Sodium phosphate is made of #Na^+# and #PO_4^(3-)#; the overall charge of the compound must be neutral, so it's #Na_3PO_4#.
Similarly, beryllium nitrate is #Be^(2+)# and #NO_3^-#; they must make #Be(NO_3)_2#.
To figure out the products of a double replacement reaction, we just swap the pairings—the anions of one compound go with the cations of the other.
#Na^+# will now bond with #NO_3^-#, making #NaNO_3#.
#Be^(2+)# will now bond with #PO_4^(3-)#, making #Be_3(PO_4)_2#.

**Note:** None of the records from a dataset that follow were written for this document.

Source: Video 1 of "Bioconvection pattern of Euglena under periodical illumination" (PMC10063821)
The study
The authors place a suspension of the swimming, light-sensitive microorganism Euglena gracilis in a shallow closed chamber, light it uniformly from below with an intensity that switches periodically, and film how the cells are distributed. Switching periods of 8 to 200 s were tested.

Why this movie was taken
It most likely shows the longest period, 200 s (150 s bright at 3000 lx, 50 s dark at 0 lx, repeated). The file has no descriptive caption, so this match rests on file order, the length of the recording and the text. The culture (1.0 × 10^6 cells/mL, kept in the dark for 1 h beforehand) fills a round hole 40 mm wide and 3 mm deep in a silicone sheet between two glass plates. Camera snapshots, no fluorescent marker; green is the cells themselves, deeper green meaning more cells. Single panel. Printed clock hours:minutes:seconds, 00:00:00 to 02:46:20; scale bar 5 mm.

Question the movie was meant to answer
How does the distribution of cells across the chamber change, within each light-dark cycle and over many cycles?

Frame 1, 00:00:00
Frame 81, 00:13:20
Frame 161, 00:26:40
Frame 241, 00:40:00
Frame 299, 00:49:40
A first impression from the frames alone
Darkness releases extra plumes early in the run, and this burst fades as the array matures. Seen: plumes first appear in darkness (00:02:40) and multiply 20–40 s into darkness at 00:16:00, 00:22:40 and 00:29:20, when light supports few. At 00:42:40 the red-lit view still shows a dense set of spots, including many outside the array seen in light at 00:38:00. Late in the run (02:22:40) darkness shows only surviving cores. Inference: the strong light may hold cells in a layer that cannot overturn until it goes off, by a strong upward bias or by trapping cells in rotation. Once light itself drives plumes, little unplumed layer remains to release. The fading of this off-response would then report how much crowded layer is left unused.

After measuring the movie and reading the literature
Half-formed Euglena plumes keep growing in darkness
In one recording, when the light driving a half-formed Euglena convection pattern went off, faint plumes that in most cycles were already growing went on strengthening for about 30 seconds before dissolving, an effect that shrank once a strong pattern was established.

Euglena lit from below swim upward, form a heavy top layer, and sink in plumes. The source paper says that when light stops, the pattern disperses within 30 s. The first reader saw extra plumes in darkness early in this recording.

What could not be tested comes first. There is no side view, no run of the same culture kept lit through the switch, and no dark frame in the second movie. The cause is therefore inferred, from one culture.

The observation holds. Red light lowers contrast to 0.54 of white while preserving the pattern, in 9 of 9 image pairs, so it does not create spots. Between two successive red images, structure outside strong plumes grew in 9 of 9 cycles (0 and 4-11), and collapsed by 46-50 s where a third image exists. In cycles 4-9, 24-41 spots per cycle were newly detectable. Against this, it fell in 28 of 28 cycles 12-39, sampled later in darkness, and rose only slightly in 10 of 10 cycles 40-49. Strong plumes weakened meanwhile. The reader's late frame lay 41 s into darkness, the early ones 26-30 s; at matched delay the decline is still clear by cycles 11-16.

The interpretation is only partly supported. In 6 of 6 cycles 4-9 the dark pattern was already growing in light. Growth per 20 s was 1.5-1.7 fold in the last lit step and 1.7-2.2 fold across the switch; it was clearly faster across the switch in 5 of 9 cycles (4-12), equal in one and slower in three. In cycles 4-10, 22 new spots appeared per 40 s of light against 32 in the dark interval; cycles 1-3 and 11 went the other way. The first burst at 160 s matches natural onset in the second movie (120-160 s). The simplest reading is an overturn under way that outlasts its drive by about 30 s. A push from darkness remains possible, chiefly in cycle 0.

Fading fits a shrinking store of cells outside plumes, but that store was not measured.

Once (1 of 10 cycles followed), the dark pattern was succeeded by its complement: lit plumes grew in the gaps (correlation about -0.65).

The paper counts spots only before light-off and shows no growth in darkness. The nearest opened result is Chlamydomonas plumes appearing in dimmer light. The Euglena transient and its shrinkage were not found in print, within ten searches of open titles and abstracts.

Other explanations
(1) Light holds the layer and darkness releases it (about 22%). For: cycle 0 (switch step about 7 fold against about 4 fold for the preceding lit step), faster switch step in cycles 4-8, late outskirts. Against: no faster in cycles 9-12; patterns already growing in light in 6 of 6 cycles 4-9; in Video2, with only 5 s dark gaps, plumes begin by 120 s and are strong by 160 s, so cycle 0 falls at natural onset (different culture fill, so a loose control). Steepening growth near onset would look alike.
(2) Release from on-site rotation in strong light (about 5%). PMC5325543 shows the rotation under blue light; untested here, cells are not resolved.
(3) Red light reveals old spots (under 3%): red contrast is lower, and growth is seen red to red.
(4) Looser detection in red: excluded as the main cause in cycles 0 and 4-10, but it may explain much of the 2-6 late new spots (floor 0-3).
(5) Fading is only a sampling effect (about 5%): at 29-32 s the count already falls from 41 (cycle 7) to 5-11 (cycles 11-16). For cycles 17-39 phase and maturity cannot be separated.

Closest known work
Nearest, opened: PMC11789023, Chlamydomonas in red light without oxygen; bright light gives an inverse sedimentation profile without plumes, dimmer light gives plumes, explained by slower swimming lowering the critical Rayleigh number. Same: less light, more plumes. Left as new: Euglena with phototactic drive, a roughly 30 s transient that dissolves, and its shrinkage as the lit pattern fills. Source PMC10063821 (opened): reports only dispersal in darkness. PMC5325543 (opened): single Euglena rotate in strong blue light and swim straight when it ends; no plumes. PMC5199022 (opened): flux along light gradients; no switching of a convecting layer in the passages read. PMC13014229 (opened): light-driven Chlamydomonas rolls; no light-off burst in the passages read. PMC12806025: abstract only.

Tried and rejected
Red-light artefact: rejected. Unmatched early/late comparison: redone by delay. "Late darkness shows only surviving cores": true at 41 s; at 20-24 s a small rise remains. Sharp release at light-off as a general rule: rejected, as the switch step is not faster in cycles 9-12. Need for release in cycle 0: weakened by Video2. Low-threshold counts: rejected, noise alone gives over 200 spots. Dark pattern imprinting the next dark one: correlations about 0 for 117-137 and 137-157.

Therefore, our skeleton equation is:
#Na_3PO_4 + Be(NO_3)_2 -> NaNO_3 + Be_3(PO_4)_2#
This is how to balance that equation:
#Na_3PO_4 + Be(NO_3)_2 -> NaNO_3 + Be_3(PO_4)_2#
#Na_3PO_4 + Be(NO_3)_2 -> color(red)3NaNO_3 + Be_3(PO_4)_2#
#color(red)2Na_3PO_4 + Be(NO_3)_2 -> 3NaNO_3 + Be_3(PO_4)_2#
There's #2# phosphates on the product side, so we're going to have to add a coefficient of #2# on #Na_3PO_4#.
This also means we have to change the coefficient in front of #NaNO_3#, because there are now #6# sodiums on the reactant side.
#2Na_3PO_4 + Be(NO_3)_2 -> color(red)6NaNO_3 + Be_3(PO_4)_2#
#2Na_3PO_4 + color(red)3Be(NO_3)_2 -> 6NaNO_3 + Be_3(PO_4)_2#
Finally, check if everything balances out:
- #6# #Na# on both sides.
- #2# #PO_4# on both sides.
- #3# #Be# on both sides.
- #6# #NO_3# on both sides.
#2Na_3PO_4 (aq) + 3Be(NO_3)_2 (aq) -> 6NaNO_3 (aq) + Be_3(PO_4)_2 (s)#
The states of matter were added because double replacement reactions usually are precipitation reactions, where a precipitate is formed from two aqueous solutions.
Every compound in that equation is soluble in water except for #Be_3(PO_4)_2#, so that's the precipitate.